Top predictive features from Random Forest:

  1. Condition Cluster (most important)
  2. Inpatient/Outpatient indicator
  3. Zipcode

Installation

Prerequisites

  • Python 3.8+
  • Google Colab (recommended) or local Jupyter environment

Dependencies

pip install pandas numpy scikit-learn xgboost tensorflow
pip install sentence-transformers transformers
pip install geopandas folium plotly
pip install dask tqdm seaborn matplotlib

Running the Notebooks

  1. Clone the repository:

    git clone https://github.com/KTB2110/InsuranceCoveragePrediction.git
    cd InsuranceCoveragePrediction
  2. Download the required datasets (see Datasets section below)

  3. Open notebooks in Google Colab or Jupyter and run cells sequentially

Recommended execution order:

  1. Dataset_prep.ipynb — Preprocess raw data
  2. final_eda.ipynb — Exploratory analysis
  3. price_transparency_census_eda.ipynb — Census data integration
  4. FeatureEngineering.ipynb — Feature engineering
  5. price_transparency_embeddings_clusters.ipynb — Generate embeddings and clusters
  6. FilteredDFBaselines.ipynb — Establish baselines
  7. RandomForest.ipynb — Train tree-based models
  8. xgboost_grid_search.ipynb — Tune XGBoost
  9. price_transparency_neural_net.ipynb — Train neural network

Dataset

The project uses the Healthcare Chargemaster Data from Kaggle, which contains hospital pricing information and negotiated rates with insurance companies.
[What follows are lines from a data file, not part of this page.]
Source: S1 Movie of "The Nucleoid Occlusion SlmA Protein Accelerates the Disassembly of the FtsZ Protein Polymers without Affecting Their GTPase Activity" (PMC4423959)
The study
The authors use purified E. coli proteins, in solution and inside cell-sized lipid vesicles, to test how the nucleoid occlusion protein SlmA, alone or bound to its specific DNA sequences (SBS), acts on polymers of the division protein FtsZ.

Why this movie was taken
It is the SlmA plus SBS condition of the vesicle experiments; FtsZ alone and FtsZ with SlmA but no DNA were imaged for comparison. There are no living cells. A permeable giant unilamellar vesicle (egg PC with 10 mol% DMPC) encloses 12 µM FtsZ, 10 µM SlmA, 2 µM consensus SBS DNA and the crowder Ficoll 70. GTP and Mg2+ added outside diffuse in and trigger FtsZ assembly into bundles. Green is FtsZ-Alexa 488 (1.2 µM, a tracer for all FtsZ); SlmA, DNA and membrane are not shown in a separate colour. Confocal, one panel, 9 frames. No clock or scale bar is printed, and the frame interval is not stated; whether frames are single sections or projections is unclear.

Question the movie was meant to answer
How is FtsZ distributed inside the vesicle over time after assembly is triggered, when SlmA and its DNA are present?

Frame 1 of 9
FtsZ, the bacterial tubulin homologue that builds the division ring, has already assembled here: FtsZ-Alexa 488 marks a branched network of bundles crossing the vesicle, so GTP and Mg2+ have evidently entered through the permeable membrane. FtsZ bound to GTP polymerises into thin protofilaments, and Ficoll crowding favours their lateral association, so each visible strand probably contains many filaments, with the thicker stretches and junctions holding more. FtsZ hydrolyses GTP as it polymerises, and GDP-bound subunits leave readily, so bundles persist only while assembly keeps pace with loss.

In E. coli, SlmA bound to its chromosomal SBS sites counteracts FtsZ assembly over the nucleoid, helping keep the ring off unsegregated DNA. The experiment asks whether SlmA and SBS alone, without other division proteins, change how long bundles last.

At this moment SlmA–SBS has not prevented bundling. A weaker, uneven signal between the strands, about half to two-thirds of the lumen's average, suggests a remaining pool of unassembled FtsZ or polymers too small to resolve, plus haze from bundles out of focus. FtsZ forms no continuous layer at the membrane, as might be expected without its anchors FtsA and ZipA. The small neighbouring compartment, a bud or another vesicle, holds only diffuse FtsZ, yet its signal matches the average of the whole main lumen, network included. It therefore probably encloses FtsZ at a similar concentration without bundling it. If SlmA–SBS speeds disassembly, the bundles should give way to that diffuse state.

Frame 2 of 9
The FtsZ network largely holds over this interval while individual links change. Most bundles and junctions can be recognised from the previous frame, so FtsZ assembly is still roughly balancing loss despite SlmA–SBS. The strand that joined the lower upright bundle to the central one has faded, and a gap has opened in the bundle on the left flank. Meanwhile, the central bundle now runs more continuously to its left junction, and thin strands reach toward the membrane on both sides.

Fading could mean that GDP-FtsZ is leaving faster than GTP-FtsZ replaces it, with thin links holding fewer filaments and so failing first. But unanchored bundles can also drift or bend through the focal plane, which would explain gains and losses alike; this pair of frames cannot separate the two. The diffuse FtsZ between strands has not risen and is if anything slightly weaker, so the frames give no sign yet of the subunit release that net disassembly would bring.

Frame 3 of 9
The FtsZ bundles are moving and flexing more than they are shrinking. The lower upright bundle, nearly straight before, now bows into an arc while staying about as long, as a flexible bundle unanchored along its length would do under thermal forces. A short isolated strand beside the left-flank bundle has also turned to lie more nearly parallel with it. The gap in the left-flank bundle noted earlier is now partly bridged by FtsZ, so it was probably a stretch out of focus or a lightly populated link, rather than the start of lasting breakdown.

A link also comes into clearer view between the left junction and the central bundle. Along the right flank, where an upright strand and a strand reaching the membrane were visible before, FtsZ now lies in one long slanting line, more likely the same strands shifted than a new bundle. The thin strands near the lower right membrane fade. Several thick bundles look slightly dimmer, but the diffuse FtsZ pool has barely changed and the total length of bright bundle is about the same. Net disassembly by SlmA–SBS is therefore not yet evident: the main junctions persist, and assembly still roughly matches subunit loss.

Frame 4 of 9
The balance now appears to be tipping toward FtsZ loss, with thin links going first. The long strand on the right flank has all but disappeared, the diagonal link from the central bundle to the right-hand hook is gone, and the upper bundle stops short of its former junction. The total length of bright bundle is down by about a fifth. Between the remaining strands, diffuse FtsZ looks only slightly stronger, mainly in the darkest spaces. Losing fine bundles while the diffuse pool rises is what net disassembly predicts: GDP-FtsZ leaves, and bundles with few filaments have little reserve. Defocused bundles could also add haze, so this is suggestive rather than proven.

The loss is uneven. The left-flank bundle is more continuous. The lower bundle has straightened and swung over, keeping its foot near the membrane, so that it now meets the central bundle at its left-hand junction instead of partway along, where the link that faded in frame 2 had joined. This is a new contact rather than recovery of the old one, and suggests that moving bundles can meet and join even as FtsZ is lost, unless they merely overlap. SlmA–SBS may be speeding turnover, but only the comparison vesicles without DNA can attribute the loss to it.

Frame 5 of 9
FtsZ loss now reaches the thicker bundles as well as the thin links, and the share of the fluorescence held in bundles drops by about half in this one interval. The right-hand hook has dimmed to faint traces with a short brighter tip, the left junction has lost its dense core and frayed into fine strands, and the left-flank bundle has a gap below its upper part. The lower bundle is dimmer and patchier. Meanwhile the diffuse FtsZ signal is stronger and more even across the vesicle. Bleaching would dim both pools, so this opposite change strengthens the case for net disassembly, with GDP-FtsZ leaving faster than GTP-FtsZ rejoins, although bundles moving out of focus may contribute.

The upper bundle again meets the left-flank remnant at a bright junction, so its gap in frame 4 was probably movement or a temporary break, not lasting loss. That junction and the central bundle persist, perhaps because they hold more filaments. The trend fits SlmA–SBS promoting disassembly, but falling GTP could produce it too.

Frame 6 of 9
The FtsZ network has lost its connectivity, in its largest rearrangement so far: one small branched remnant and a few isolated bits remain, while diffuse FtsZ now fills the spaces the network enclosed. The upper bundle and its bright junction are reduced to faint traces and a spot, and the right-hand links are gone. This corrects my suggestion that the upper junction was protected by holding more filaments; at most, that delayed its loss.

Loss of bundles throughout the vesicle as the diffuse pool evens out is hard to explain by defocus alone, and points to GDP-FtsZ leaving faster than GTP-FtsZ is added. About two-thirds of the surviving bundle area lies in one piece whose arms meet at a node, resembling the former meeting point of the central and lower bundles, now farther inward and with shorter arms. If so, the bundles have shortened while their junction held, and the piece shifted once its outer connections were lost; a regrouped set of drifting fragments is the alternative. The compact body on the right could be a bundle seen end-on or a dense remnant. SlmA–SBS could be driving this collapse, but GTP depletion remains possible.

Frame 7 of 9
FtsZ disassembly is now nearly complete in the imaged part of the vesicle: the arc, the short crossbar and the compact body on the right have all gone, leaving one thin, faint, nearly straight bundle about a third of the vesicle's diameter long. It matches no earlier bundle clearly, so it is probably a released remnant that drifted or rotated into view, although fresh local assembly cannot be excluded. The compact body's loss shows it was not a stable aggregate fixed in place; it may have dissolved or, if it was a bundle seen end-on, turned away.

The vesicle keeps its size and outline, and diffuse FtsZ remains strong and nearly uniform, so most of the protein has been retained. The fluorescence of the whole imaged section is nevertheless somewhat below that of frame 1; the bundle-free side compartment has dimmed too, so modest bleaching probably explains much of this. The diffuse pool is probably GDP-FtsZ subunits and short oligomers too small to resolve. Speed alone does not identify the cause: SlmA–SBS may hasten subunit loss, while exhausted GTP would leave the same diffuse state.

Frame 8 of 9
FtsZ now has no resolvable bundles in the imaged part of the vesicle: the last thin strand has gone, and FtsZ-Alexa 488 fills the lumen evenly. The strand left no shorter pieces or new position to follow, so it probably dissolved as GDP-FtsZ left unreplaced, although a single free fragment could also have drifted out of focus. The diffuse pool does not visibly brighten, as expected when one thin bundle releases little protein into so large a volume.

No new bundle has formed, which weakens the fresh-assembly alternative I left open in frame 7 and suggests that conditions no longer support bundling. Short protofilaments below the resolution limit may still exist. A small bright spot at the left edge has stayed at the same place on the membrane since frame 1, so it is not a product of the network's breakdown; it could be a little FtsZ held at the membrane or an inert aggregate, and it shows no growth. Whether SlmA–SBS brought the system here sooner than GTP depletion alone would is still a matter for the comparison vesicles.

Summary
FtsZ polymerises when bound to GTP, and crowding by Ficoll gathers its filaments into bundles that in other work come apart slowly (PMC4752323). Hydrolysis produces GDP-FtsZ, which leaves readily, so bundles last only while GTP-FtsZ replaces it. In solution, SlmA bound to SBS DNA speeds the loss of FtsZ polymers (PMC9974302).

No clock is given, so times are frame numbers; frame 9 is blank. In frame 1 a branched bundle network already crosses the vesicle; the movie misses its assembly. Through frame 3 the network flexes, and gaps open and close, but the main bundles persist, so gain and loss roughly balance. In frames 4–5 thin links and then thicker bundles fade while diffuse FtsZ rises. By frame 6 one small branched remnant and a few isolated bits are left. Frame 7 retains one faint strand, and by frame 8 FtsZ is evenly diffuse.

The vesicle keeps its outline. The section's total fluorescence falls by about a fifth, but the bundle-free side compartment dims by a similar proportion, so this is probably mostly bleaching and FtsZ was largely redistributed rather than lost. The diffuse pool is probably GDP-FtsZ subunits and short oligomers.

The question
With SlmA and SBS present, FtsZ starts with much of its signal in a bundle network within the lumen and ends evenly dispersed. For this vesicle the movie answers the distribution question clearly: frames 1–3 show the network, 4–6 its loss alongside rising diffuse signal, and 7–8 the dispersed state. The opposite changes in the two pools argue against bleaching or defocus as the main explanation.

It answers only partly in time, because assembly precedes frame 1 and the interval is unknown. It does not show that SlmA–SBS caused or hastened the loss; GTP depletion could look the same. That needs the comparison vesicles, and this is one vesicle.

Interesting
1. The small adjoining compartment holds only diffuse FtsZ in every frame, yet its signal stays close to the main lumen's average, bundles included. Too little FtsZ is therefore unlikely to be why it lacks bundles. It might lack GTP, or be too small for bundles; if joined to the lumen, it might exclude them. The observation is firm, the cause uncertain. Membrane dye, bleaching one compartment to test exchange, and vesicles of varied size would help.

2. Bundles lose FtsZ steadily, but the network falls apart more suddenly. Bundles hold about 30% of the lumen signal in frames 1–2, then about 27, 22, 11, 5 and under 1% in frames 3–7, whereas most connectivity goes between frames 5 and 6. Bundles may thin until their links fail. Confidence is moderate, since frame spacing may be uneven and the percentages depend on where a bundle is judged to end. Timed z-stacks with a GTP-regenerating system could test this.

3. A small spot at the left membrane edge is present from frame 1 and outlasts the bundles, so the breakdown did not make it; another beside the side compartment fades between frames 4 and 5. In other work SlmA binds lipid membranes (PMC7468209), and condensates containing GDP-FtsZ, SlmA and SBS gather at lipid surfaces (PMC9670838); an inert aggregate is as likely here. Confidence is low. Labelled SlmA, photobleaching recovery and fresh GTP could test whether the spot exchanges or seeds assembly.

Source: Healthcare Chargemaster Data on Kaggle


Results Visualization

Model Comparison

The Neural Network achieved the lowest RMSE of 6,550.17 on the full dataset and 4,270.19 on the filtered dataset (prices ≤ $35,000).

Key Insights

  • Condition clustering provided valuable insights into pricing patterns, highlighting opportunities to analyze healthcare costs further
  • The variability of prices among insurers and conditions suggests that narrowing the price range improves model performance
  • Geographic and demographic features (ZIP code, census data) contribute meaningfully to price prediction

Future Work

  • Incorporate additional features such as hospital-specific operational metrics and administrative costs
  • Explore temporal data to analyze pricing trends over time
  • Extend the model to states other than Michigan
  • Standardize and accurately cluster itemized descriptions of medical treatments for better price determination across condition categories

License

This project is licensed under the MIT License - see the LICENSE file for details.